The State Control Committee, chaired by MK Yoel Hasson (Kadima), was also slated to convene immediately after Rosh Hashana to discuss Gnessin’s statement.

“The prosecutor’s answer to the High Court of Justice is nothing less than scandalous,” Hasson said. “The conversions of thousands of soldiers are now in doubt. The state and the Chief Rabbinate must recognize all of the conversions that were carried out by the IDF. I intend to convene the committee for a special hearing in order to clarify the questions and to ensure the legitimacy of IDF conversions.”

Plesner, referring to the party behind pending legislation regarding conversions, called it “the moment of truth for Israel Beiteinu.”

“We will all discover if their commitment to thousands of immigrant soldiers, who have linked their fates with that of the people of Israel, is canceled out due to non-Zionist political deals they cooked up with the haredi parties,” the lawmaker said.

But Israel Beiteinu MK David Rotem, who is spearheading the conversion legislation, as well as a bill on marriage laws, cast doubt on Gnessin’s reported statements, as well as on the intent of the Kadima MKs.

“I am not certain that what was published was [actually] said,” Rotem explained. “I know Yochi Gnessin, and she tries to be as lenient as possible regarding conversion. Israel Beiteinu has been trying to relax the laws for a long time so that the rabbi who converts can also later perform the convert’s marriage.”

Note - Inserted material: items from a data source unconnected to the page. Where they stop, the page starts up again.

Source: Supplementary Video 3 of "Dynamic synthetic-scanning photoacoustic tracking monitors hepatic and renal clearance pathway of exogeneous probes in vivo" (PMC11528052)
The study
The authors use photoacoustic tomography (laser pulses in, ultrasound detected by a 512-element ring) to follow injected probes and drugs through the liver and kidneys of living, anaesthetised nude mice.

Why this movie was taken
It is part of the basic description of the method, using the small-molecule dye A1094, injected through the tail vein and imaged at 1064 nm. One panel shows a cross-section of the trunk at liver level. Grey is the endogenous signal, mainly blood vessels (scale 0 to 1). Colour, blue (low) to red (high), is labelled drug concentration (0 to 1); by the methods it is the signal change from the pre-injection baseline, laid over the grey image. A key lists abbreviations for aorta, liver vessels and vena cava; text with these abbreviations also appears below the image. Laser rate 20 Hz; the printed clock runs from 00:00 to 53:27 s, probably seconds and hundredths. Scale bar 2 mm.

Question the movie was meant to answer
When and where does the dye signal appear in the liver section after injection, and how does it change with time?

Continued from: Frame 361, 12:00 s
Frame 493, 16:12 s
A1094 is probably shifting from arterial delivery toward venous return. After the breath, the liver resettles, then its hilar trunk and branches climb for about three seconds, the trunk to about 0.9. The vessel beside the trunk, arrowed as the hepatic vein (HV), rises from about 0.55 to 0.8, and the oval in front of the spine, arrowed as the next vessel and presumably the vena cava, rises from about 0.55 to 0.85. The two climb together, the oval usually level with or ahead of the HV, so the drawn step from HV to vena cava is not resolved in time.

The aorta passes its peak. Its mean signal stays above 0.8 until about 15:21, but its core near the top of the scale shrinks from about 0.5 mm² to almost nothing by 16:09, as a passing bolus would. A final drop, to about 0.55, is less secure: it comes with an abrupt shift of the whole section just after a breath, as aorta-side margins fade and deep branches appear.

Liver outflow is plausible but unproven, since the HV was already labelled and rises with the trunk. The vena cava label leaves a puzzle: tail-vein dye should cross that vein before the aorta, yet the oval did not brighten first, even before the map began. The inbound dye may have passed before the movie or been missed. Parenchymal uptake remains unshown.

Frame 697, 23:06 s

Turning to the charges leveled by Plesner and Hasson, Rotem said they “gave in to the Reform and Conservative movements and voted against our bills,” and in so doing “abandoned the IDF soldiers and chose instead to curry favor with those two movements.”

“Israel Beiteinu’s conversion bill would ground the current system of IDF conversions in law, and also ensure that conversions will not be able to be canceled,” he said. “But Kadima, out of populist motives, attacked the bill. We, on the other hand, will [address] the problem, not through populism but by actually solving it.”

Plesner said Rotem’s bill would only strengthen the Chief Rabbinate. Legislation that could be advanced, he said, would oblige the rabbinate to recognize the special religious court established by the IDF.

The IDF has argued that it always acts with the agreement of the Chief Rabbinate, but Gnessin’s reported comments seem to indicate that the rabbinate has other ideas, and both inside and outside the Knesset, reactions poured in on Tuesday over her remarks.

Jewish Agency Chairman Natan Sharansky called her comments “negligent and irresponsible.”

“The conversion of IDF soldiers in the framework of the IDF Chaplaincy’s Nativ program is a completely valid conversion approved by Rabbi Haim Druckman,” Sharansky said. “Nativ is the biggest achievement of conversion efforts in Israel and the Jewish Agency will continue to support it together with the government.”

Rabbi Gilad Kariv, the head of the Israel Reform movement and a past director of the Israel Religious Action Center, its litigation arm, was irate over Gnessin’s statements and said they illustrated Israel’s abandonment of soldiers who seek to officially join the fold of Judaism.

“For over 20 years, the state prosecutor has provided a tailwind for the extreme and severe approach of rabbinical establishment officials who refuse to recognize the Jewish and Zionist challenge in opening the gates of Judaism to olim,” Kariv said. “The doubt cast by the government representative regarding the conversion of male and female soldiers sent by the same government to serve in the army is another stage in the despicable saga of the conversion crisis.”

Rabbi Uri Regev, the head of Hiddush – For Religious Freedom and Equality, said that “the state’s position is undoubtedly scandalous, and we must battle it. But together with that, my opinion is that the solution is not to force, through the court system, modern Orthodox judges and haredi municipal rabbis to accept conversions they view as unacceptable. The solution is to eliminate the monopoly that the state affords the Orthodox rabbinate, which is increasingly more extreme.”